I don’t remember any of this. What I do remember is the Dennis the Menace comic books in the children’s room. I wasn’t really reading yet, just a few words here and there, but I must have gotten someone to read them to me so many times that I could infer the words from the pictures. Probably my mother. She told me she visited every day, although again I have no memory of that either.

Maybe they made such an impression because I’d never seen comic books before. But I remember spending hours with them, not caring how many times I’d read them before, losing myself in whatever scheme Dennis was trying to pull this time, what Mr. Wilson was saying about how badly the Mitchells were raising their child. The simple explanations of complex things that Dennis gave Joey, which even at six I realized were the wrong explanations, the tree house where Dennis spent his time. I have no memory of doctors, nurses, blood tests, heart monitors, hospital food, plastic sheets, but these things are still clear to me. 

The idea to make the scrapbooks came from one of the comic books itself. The story had something to do with Dennis going to visit a sick friend in the hospital, and at the end there was a “Hey, kids” type of page where the Dennis the Menace writer, Hank Ketchum, suggested that a good way to help out sick kids was to cut Dennis the Menace comics out of the daily paper, glue them on pieces of paper, string the pages together into a book, and then donate the book to your local hospital. 

It probably wouldn’t have made much of an impression if I hadn’t known there was a huge pile of newspapers in one of the hospital storage rooms, waiting to get thrown away. I’d noticed it one day when they were wheeling me down there for one test or another. 

I asked a nurse if I could go down and look at them. Who was going to say no to a six year old with rheumatic fever?

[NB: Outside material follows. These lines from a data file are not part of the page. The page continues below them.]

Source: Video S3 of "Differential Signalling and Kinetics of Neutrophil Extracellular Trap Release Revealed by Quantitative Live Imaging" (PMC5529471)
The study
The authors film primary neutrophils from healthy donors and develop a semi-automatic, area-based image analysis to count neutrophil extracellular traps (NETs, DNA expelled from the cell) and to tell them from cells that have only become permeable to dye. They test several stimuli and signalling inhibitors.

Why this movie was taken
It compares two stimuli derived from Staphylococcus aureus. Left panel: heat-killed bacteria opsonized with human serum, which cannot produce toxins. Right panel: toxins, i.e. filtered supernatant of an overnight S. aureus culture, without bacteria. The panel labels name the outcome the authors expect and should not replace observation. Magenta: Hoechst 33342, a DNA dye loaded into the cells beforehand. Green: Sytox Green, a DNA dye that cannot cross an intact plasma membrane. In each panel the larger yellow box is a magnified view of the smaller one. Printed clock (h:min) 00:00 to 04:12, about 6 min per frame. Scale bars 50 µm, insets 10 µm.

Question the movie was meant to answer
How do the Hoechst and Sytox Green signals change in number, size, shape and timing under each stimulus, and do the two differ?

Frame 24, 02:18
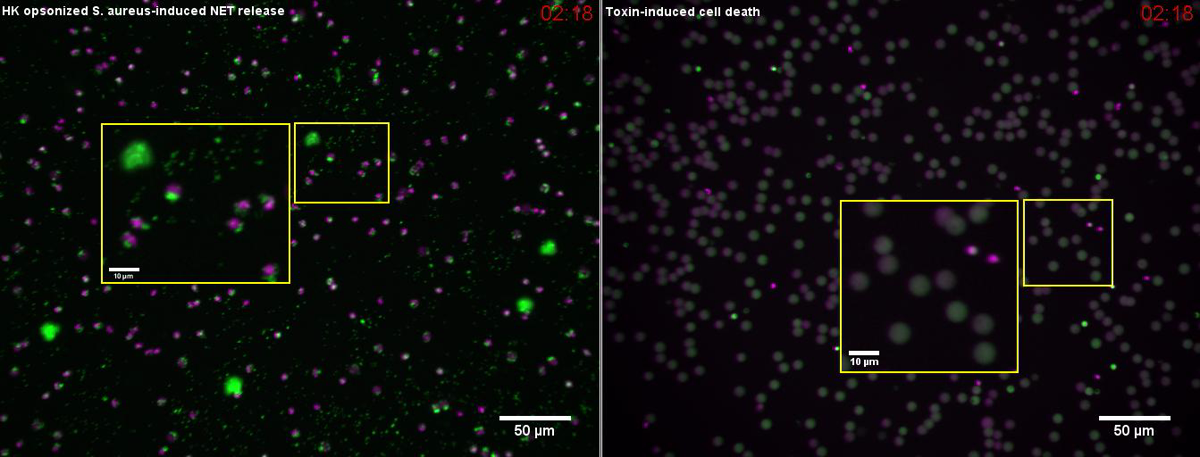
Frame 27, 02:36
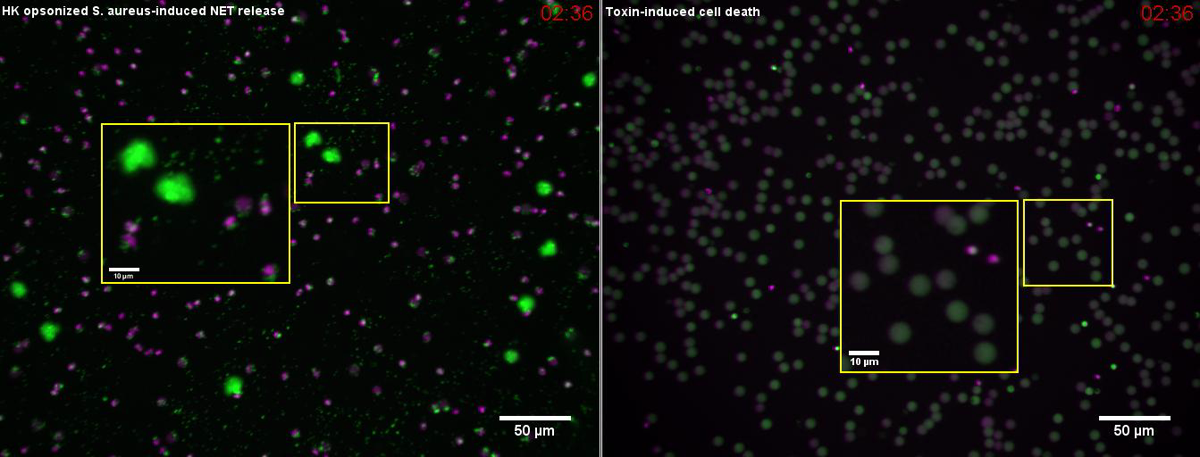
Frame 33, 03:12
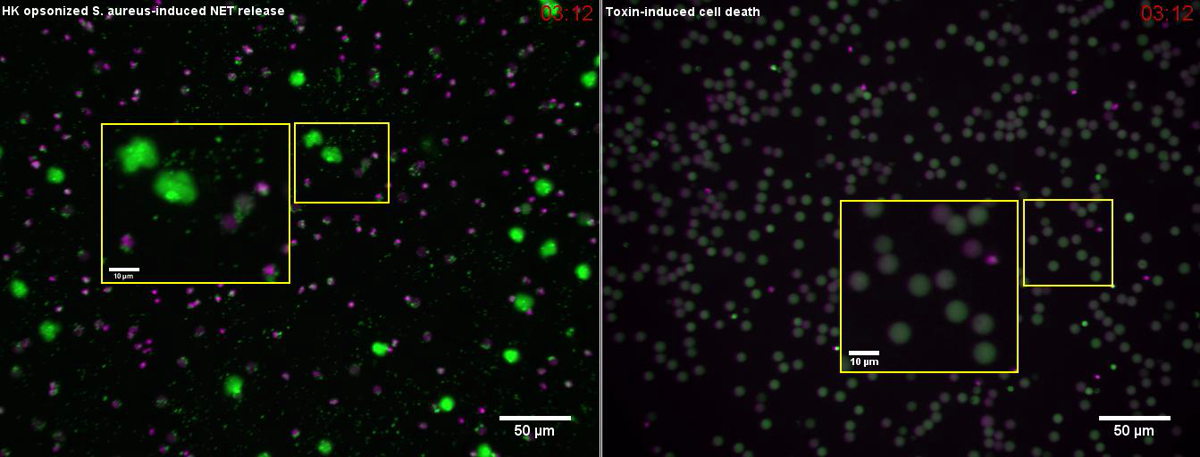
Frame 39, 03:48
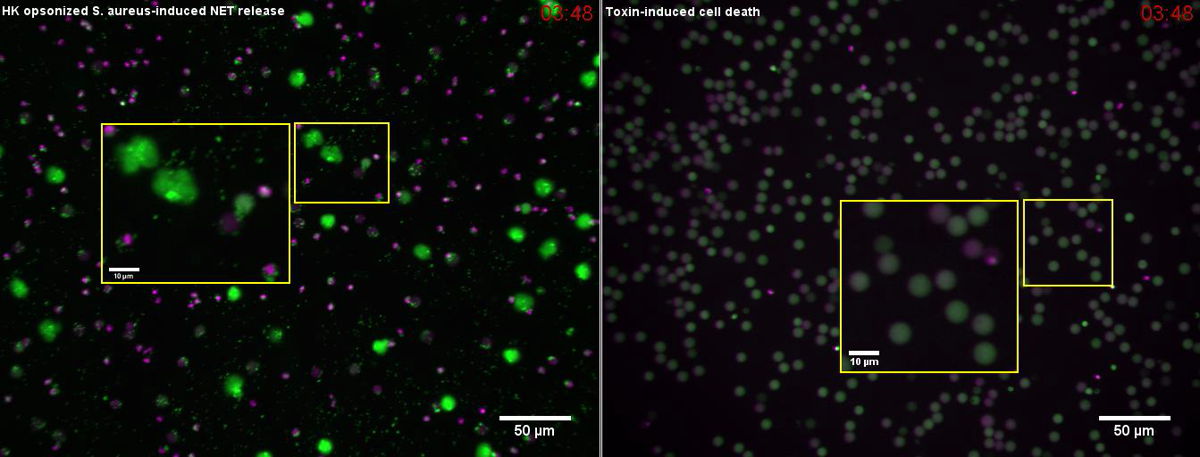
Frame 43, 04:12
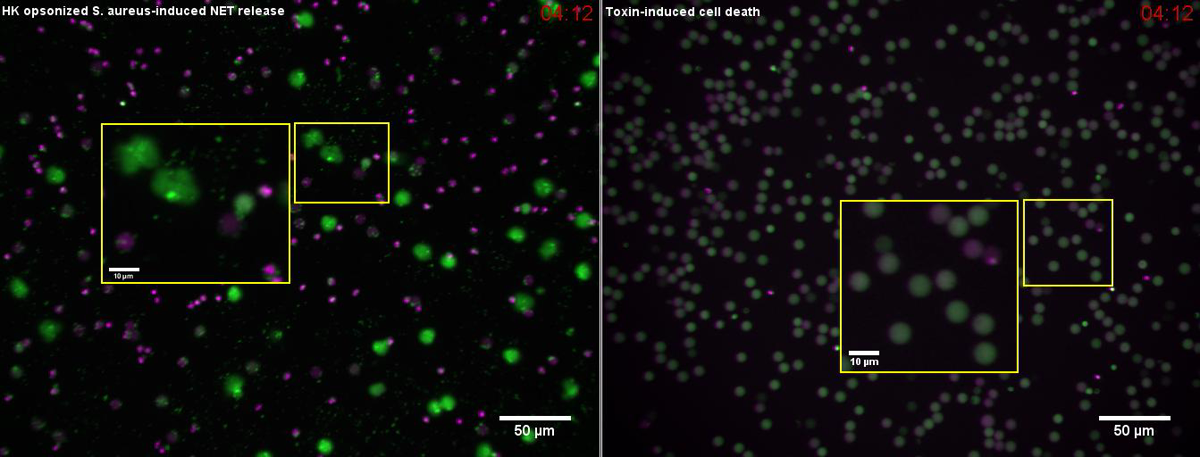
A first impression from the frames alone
Touching neutrophils loosen their nuclei but stall: one leaks slowly, the other keeps excluding Sytox. The third nucleus swells to about 5-6 µm by 02:36, gains Sytox gradually and never becomes a large patch. Its neighbour dulls by about 03:06 and still shows almost no Sytox at 04:12, over an hour later. Most conversions elsewhere fill within one or two frames. Inference: chromatin loosening and membrane rupture can uncouple, giving either a long membrane-intact stage or an abortive NET. The first cell ends looking like a toxin disc although the stimulus makes no toxin, so final area and dye alone could misclassify it.

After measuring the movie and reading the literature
Swollen neutrophil nuclei wait before DNA release
Two touching neutrophils given killed bacteria swelled their nuclei without bursting: one slowly took up dye over about an hour, while the other kept dye out for over an hour, a wait that at least three other cells in the same film went through before releasing their DNA.

First, what could not be tested: no membrane, lamin or citrullinated-histone label exists in this movie, and it stops at 04:12. Whether B's membrane was intact, how A leaked, and whether either belonged to the NET pathway are inferences.

The observation holds. Cell A's nucleus loosens from frame 25 with total Hoechst roughly conserved; Sytox stays low for about 30 min and then climbs almost linearly over frames 31-40 while the disc stays about 35 µm². Cell B loosens between frames 30 and 32 and remains Sytox-poor for 66-72 min, to the end. A stable condensed neighbour argues against focus.

The interpretation divides. B is not shown to have stalled. Three cells in the same panel stayed swollen and Sytox-poor for about 80, 80 and 144 min and then became NETs. Across 25 NETs, waits of at least 72 min occurred in 7, 4 or 0 depending on threshold; at the strictest one the longest was 66 min and B's own was about 54-60. Against this, median waits were shorter (36, 18, 6 min), and of 11 swollen cells followed from frame 31 only 2 were NETs by the end while 7 still waited. B is most likely a long but ordinary wait. Neubert and colleagues described this stage with PMA, and the source's S2 legend describes it in words.

A is less ordinary. It gained at most 12 grey levels per frame, against 75-145 in eight NETs. A scan of 133 green objects left one other bright slow disc, at (207,525), so the heat-killed count is 2 cells in one field. In the PMA movie, also without toxin, 49 discs rose in a median 80 min and 37 NETs in 10 min. A slow Sytox disc thus does not require added toxin. A filled faster than typical toxin discs (42 against a median 114 min), so "looks like a toxin disc" holds for shape, not rate.

This sits awkwardly with the source's sentence that not a single neutrophil became Sytox-positive without NETs under killed bacteria, though Fig 2C shows a small nonzero class. The area gate is no clean arbiter: on the compressed movie both slow discs, merged with adjoining signal, end above 68 µm² and would score as NETs, opposite to the misclassification the reader feared.

What is left is modest: a known intermediate, plus a slow-filling outcome counted in 2 cells here and 49 with PMA, cause unknown. Membrane and citrullinated-histone labels with longer filming would decide.

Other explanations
B abortive or stalled: about 15%; for, no Sytox over 66-72 min and being longer than the median wait; against, 3 named cells waited longer and released.
B or A is focus or bleaching: under 5%; conserved Hoechst sum and stable neighbour.
A's green is bacteria or a neighbour's DNA: about 5%; the uniform green disc matches its Hoechst disc, though a bacterial clump adjoins it.
A is another lytic death, not a NET variant: about 20%, untestable here. Against a distinct order: in PMA the dull stage before green was equally short in discs and NETs (median 10 min each), so that wait does not separate the two outcomes.
Contact as cause: unsupported; A and B swelled about 36 min apart, and other swollen cells are not paired.

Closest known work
PMC6138659 (Neubert 2018, opened) is nearest: PMA neutrophils swell chromatin inside the cell (start 56, maximum 82, rupture 116 min; 139 cells), with variable rupture delay, longer in larger cells. This covers B. Not in the passages read: a slow Sytox disc outcome.
PMC5423591 (opened): ionomycin makes membranes porous first and DNA leaks slowly; PMA swells nuclei first; dead bacteria gave no NETs.
PMC5529471 (source, opened).
PMC7132277 could not be opened; nothing is drawn from it.
Left as new: the fill kinetics of 2 slow discs with heat-killed bacteria and 49 with PMA, and the mismatch with the source's sentence.

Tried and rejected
Counts of dull cells (42 of 62 Sytox-poor at frame 43) are inflated by bacteria-laden cells and not used. Forward fates lose cells ("other" 4 of 13 at frame 28, where 4 became NETs, 3 waited, 2 were scored discs); one of those 2, (391,376), is a NET just opening, so no conversion rate is given. Wait time depends strongly on threshold and is given at all three.
Misclassification: a Li threshold on the compressed movie puts A, joined to its bacterial clump, at 53->64 µm² and past 68 at frames 40 and 43 (68.4, 70.4); (207,525) is 77-95 µm² throughout, merged with what adjoins it. So by area both could be called NETs at the end, opposite to the reader's worry and partly reconciling the paper's sentence with its own gate. The 35-68 bin holds 17-19 objects, mostly bacteria-laden cells. This is not the original data.
A against toxin discs: median 20-80% rise 114 min in 133 toxin discs versus 42 min in A, so A fills faster than a typical toxin disc; brightness is not compared because panel scaling may differ.

And sure enough, our local paper, the Times Herald, carried the big one-panel Dennis the Menaces every weekday. 

Construction paper, scissors, glue, string appeared: again, probably my mother. Every morning I went down to the storage room, collected up another 10 or 15 pages with comics on them and brought them up to the children’s room. There, I cut out the Dennis the Menace panels and pasted them onto the paper and punched holes and strung the pages together with twine. 

I got very good at it. I could cut on an exact line, and use just enough glue so the paper didn’t bubble up. I learned to tie a knot in the string, and learned the letters so I could write “Dennis the Menace” on the title page.

I’m sure the nurses loved the first book I made. I’m sure they patted my head and said how thoughtful it was to try to make some sick child happy and behind my back commented on how poignant it was for me to be making these books to make sick children happy when I was a sick child myself. I’m sure by the fifth or sixth book they were a less enthusiastic, and by the tenth were starting to consider the scrapbooks eyesores that were taking up valuable shelf space in the children’s room. I definitely made at least ten of them. I wouldn’t be surprised if it was closer to twenty, because I know I worked on them every day.

Again, I have no memory of the reaction to the scrapbooks. I remember creating them. I remember leaving them in the children’s room. And I remember for years afterward, whenever we passed the hospital on the way to our always anxious visits to Van Zandt’s office for my checkups, I’d think of them, and wonder if they were still there, cheering up some other sick kid. I liked to believe they were.